Hell hath no fury as a 20th-round pick scorned (2016 draft). Something to prove: It’s the marching orders so many athletes use. Into this attitude, mix the health protocols: temperature testing, game preparation, behavior. There’s no handshaking, spitting seeds, gum or saliva. No slapping of hands, or patting on shoulders or butts. Can’t throw a wristband or a baseball into the stands. No autographs permitted.

Of all the major sports, baseball is dramatically the most social. Crammed into a dugout with drinking fountains, phones to the bullpen, buckets of seeds at the ready along with gum, players gather to high-five a player who hit a home run, made a fielding play or pitched a strong inning and railings to catch fielders leaping for a foul pop-up, the sport has not just encouraged contact ― it demands it. They gather pre- and postgame is the clubhouse, a sign of true fraternity.

To all that add this:

“The nose swab felt like they were tickling my eyeballs,” Bender said.

If a player tests positive, the player doesn’t return to the home of his host family. The Brewers have arranged for a special quarantine hotel for the player to be sequestered for 10-12 days. It doesn’t take a NASA mathematician to figure out if four or five players on the same team test positive, the independent-league experience will be a distant memory.

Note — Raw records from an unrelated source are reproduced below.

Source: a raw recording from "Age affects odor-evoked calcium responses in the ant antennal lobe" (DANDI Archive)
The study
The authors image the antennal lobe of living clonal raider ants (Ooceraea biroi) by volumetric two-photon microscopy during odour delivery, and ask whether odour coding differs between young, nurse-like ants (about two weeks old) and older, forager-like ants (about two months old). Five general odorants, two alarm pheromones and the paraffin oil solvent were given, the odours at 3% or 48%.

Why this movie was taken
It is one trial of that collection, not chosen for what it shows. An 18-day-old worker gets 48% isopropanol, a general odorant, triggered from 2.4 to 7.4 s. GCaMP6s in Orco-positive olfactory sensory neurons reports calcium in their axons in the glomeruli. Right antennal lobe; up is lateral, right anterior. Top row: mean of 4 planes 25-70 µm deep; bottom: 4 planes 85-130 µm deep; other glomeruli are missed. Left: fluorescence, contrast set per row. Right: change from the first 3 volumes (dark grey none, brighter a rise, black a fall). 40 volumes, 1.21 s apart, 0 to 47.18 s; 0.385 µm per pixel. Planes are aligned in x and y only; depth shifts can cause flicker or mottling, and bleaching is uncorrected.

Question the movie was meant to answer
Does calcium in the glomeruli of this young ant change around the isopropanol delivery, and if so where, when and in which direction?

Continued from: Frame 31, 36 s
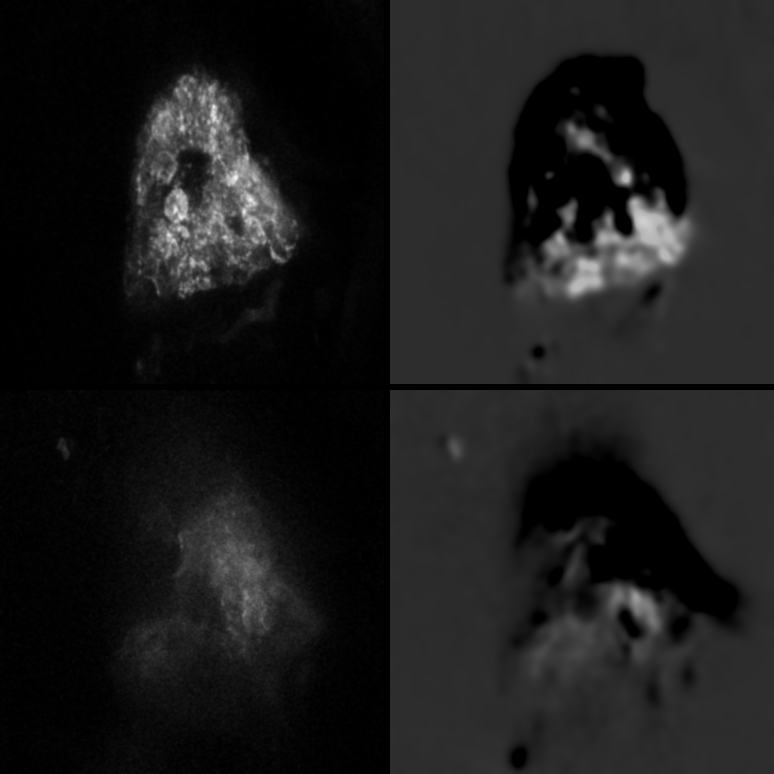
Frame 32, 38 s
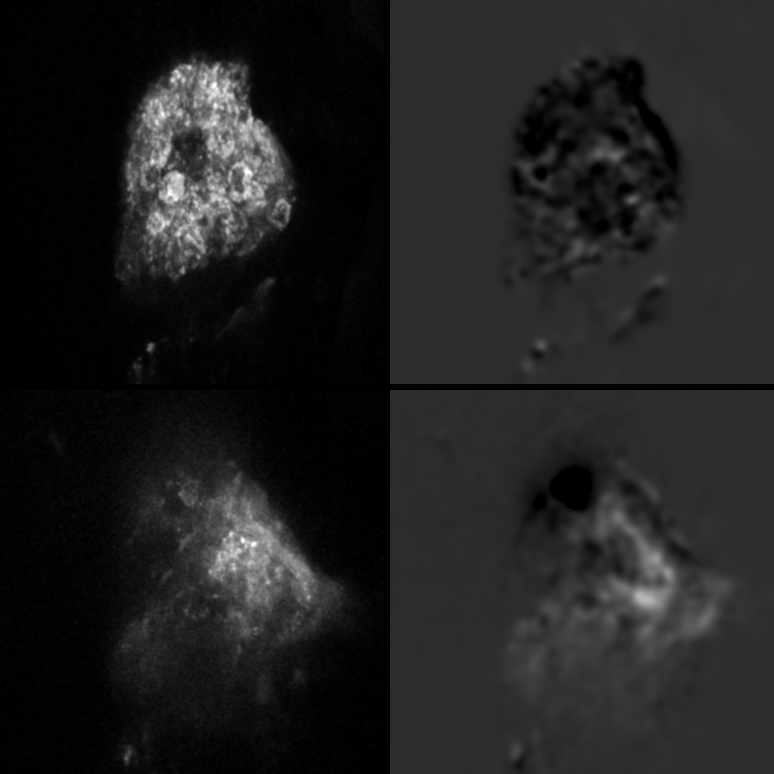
The brain has probably settled most of the way back within one volume, and the deep sensory terminals still show a raised GCaMP6s signal about 30 s after valve closure. The ringed superficial glomeruli, the deep axon band and the central granular glomerulus have all reappeared, and the strong medial rises and lateral falls in the superficial planes have gone, so those were displacement rather than recruitment or inhibition.

The same band runs along the anterior side of the central glomerulus and is strongest at the medial core, which supports lasting calcium there, probably from residual isopropanol or a slow receptor. The central glomerulus itself is back at its resting level.

The round lateral fall has deepened to about 40% below rest. It covers the lateral glomerulus, whose dim ring is again in its old place, so the early responder probably has returned past rest into an undershoot. The larger step since 35 s follows a big shift, so some of the extra depth is probably offset. The anterior-medial rise near the axon band and the superficial mottling probably also include this offset.

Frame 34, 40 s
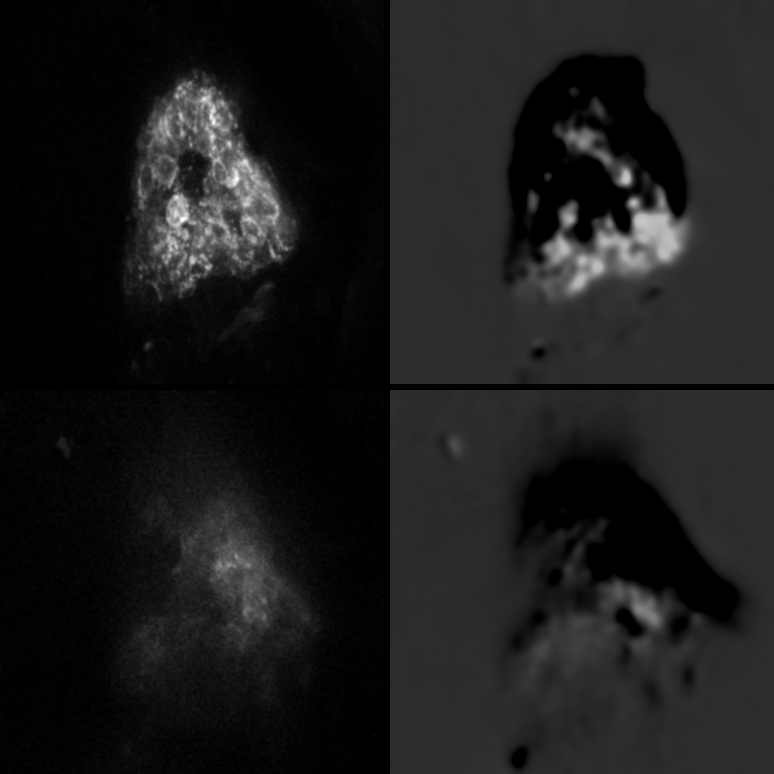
The deep sensory terminals hold their raised GCaMP6s signal for one more volume, about 31 s after valve closure, before the brain probably shifts again at 40 s. At 39 s the band anterior to the central granular glomerulus and the medial core keep their pattern. The anterior-medial rise beside the axon band weakens within that volume, supporting the view that it was depth offset, while the core's persistence still favours lasting calcium. The lateral glomerulus is sharply ringed at 39 s and still nearly 40% below rest, so its low signal does not depend on poor alignment alone; its terminals have probably lost calcium relative to the time before the odour.

At 40 s the axon band and central granular glomerulus are lost, and the superficial lobe narrows as its bright glomerulus moves medially. Strong medial rises facing lateral falls repeat the 36 s pattern, so this is displacement, not recruitment with inhibition. A patch near the medial core remains raised, but its calcium cannot be measured here.

Shifts now recur every few seconds, long after the odour pulse, suggesting spontaneous movement by the ant.

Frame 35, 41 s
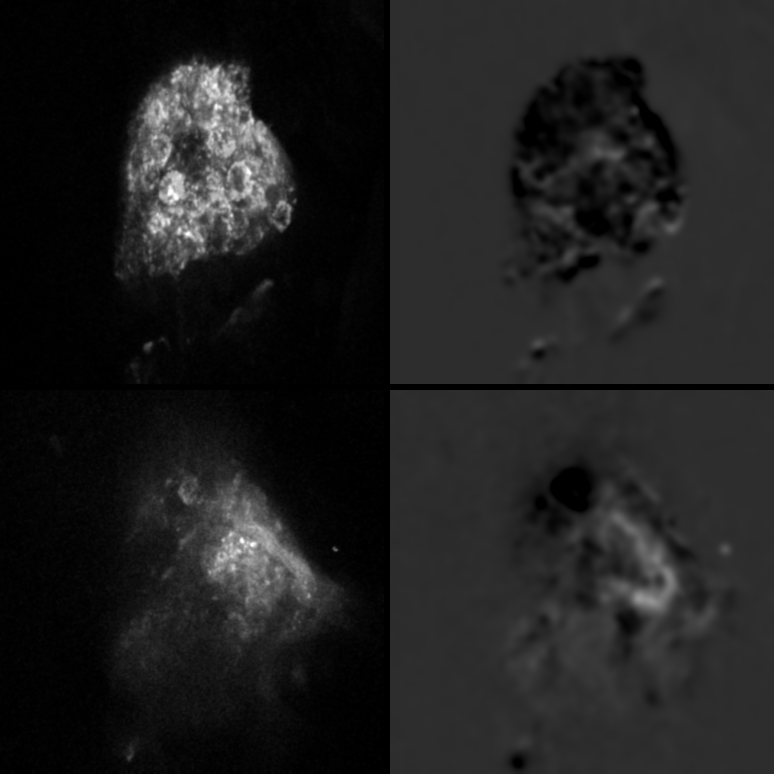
The brain has probably settled most of the way back within one volume, and some deep sensory terminals still show a raised GCaMP6s signal about 34 s after valve closure. The axon band, the central granular glomerulus and the ringed superficial glomeruli have reappeared, while the strong medial superficial rises have gone, confirming that the 40 s pattern was displacement.

The raised signal is now a narrow hook, running along the inner side of the axon band and ending at the medial core. The core's return after yet another shift favours lasting calcium, probably from residual isopropanol or a slow receptor. The arm beside the axon band is less secure, because falls line the band's outer edge as they would after a small displacement.

The round lateral fall lies directly over the ringed lateral glomerulus, still about a third below rest. The terminals that answered first and recovered first are therefore also the clearest case of calcium below the pre-odour level. Mottled superficial falls remain as ambiguous as before.

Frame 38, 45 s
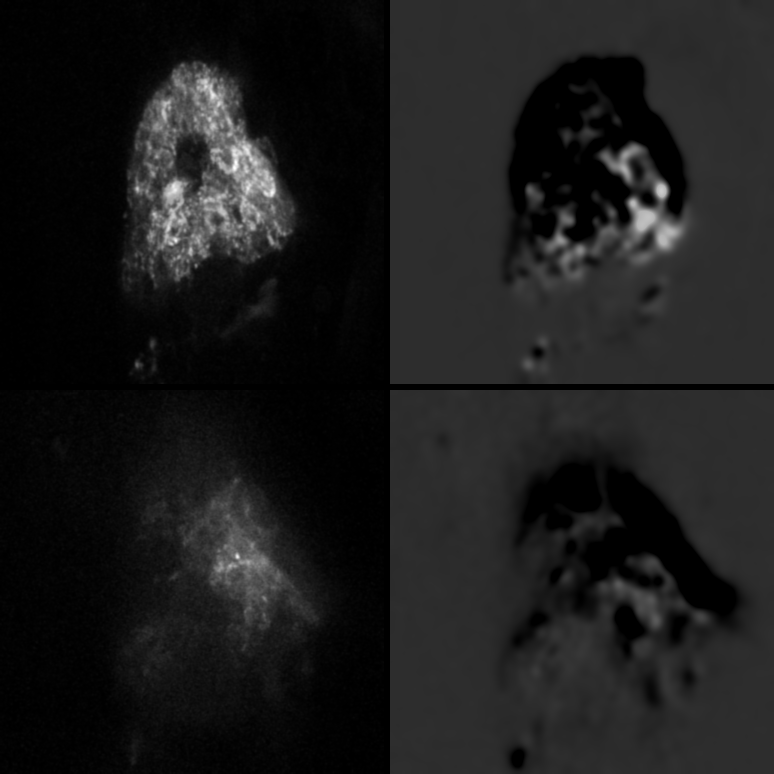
The deep sensory terminals appear to lose more of their raised calcium up to 44 s, about 36 s after valve closure, before the brain probably shifts again at 45 s. The axon band and central granular glomerulus stay recognisable through 44 s, while the hook beside the band weakens and breaks up and the medial core dims and shrinks. That fits slow recovery as residual isopropanol clears, but a fall just medial to the core deepens at the same time, so a changing depth offset may account for part of the loss.

In the superficial planes, a glomerulus-sized medial fall sharpens and persists; lowered calcium is possible, but so is displaced tissue.

At 45 s the axon band and central glomerulus fade together and the superficial lobe narrows. Its strong anterior-medial rises, facing broad lateral and anterior falls, are displacement rather than new recruitment with inhibition. Some signal remains near the medial core, but this volume cannot show whether recovery is complete.

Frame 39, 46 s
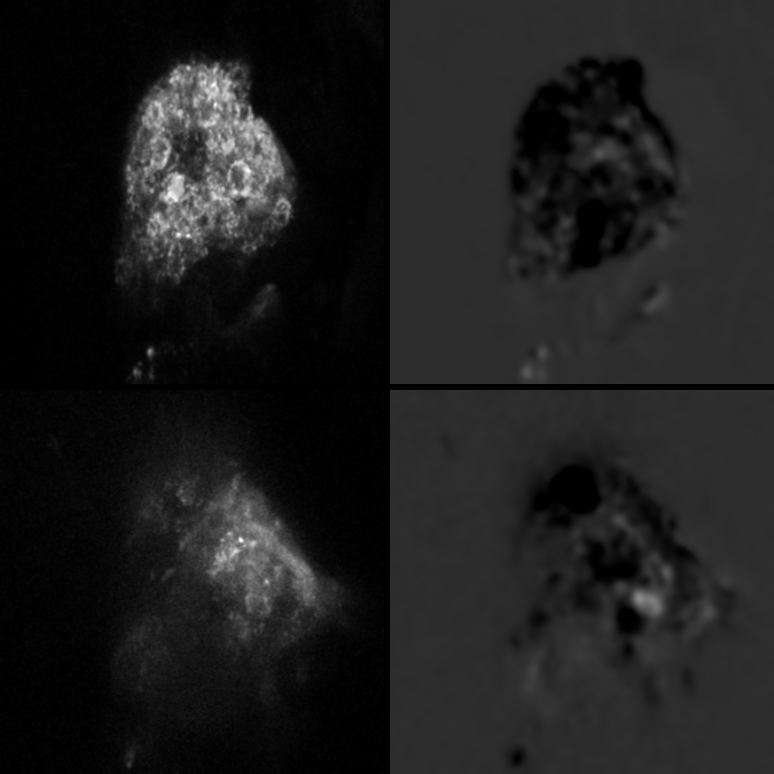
The brain has probably settled most of the way back within one volume, leaving a compact group of deep sensory terminals as the clearest remaining rise in GCaMP6s signal nearly 39 s after valve closure. The axon band, central granular glomerulus and ringed superficial glomeruli have reappeared, while the strong anterior-medial superficial rises have gone, so the 45 s pattern was displacement.

The medial core's return fits lasting calcium, but a sharp fall lies directly against it, so offset may shape this small rise. Only faint traces of the strip along the anterior side of the central glomerulus remain, and the lateral territory is back near rest, so recovery there is likely. The new falls within the central glomerulus follow directly on the shift and are too uncertain to indicate inhibition.

The lateral glomerulus shows only as a faint ring, about half its resting brightness. Its signal was already a third below rest before this shift, so an undershoot is likely, but offset probably exaggerates it in this volume. A glomerulus-sized medial fall in the superficial planes has also returned; lowered calcium or displaced tissue could explain it.

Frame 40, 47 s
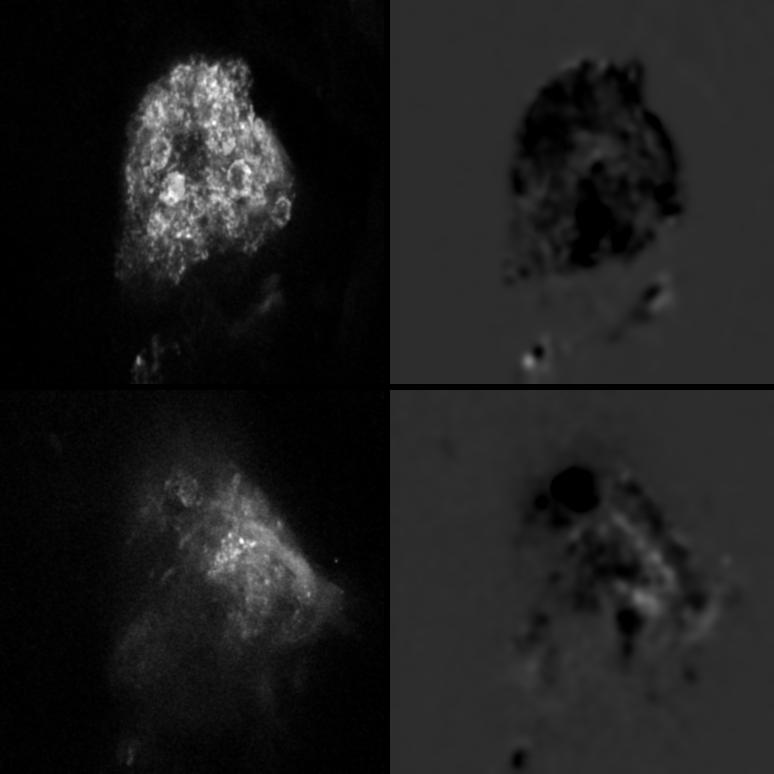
The deep sensory terminals end the trial close to rest in most places, but not uniformly, about 40 s after valve closure. The medial core keeps a weak GCaMP6s rise of about a fifth that has lost its compact shape, and a thin rise along the inner side of the axon band rebuilds the hook seen at 41 s. Terminals could fire again, but a small change in sampled depth is likelier, because the hook's return comes with falls along the band's outer edge. The lateral territory is back at its resting level.

The lateral glomerulus is clearer than a volume ago and remains about 40% below rest, with the round fall lying on its ring. That is far deeper than the average superficial dimming of about 15%, so bleaching alone does not explain it; a lasting undershoot in the first responder is likely.

The medial superficial fall widens and the anterior margin darkens. Bleaching, displaced tissue or lowered calcium could each contribute, so inhibition there stays unproven.

Overall, isopropanol raised calcium strongly in many deep terminals and modestly in superficial ones, building from about 5 s. The superficial rise peaked near 8 s, the deep one between 10 and 15 s, after valve closure, and it faded slowly and unevenly while the earliest glomerulus dropped below rest.

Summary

Does Bender dwell on the dark side? It’s his option of course, but he sees the glass as half-full rather than half-empty. He sees his baseball life as a rich experience, from the competitive fires stoked by Damon Neidlinger at SRJC, to being reminded to have fun at a game by Joey Gomes, to being encouraged by Maytorena. He has played for teams in Illinois, North Carolina, Iowa, Mississippi, Wisconsin and Kentucky.

“If I was to ever drive across the country,” Bender said, “and need a place to stay, I could always find someone I knew.”

Bender has been on the classic minor league bus rides, one that lasted 13 hours. He is making $1,400 a month, pre-tax. He is playing for the Milkmen but he easily could be playing for the Barn Owls, Burrows, Cheesers, Cow Tippers, Crop Dusters, War Pigs, Farmhands or Haymakers. These were all nicknames under consideration.

Bender already has been a Blue Rock (whatever that is) and an Explorer, Rattler, Mudcat and Shocker.

He is playing at a stadium near “The Wheel and Sprocket,” which is right across the street for “Mister Car Wash.”

Imagine if Bender missed all that because he had on blinders. If he only saw baseball. If everything else was in small print.

“I’m definitely lucky,” said Bender, a statement not everyone in America can make right now.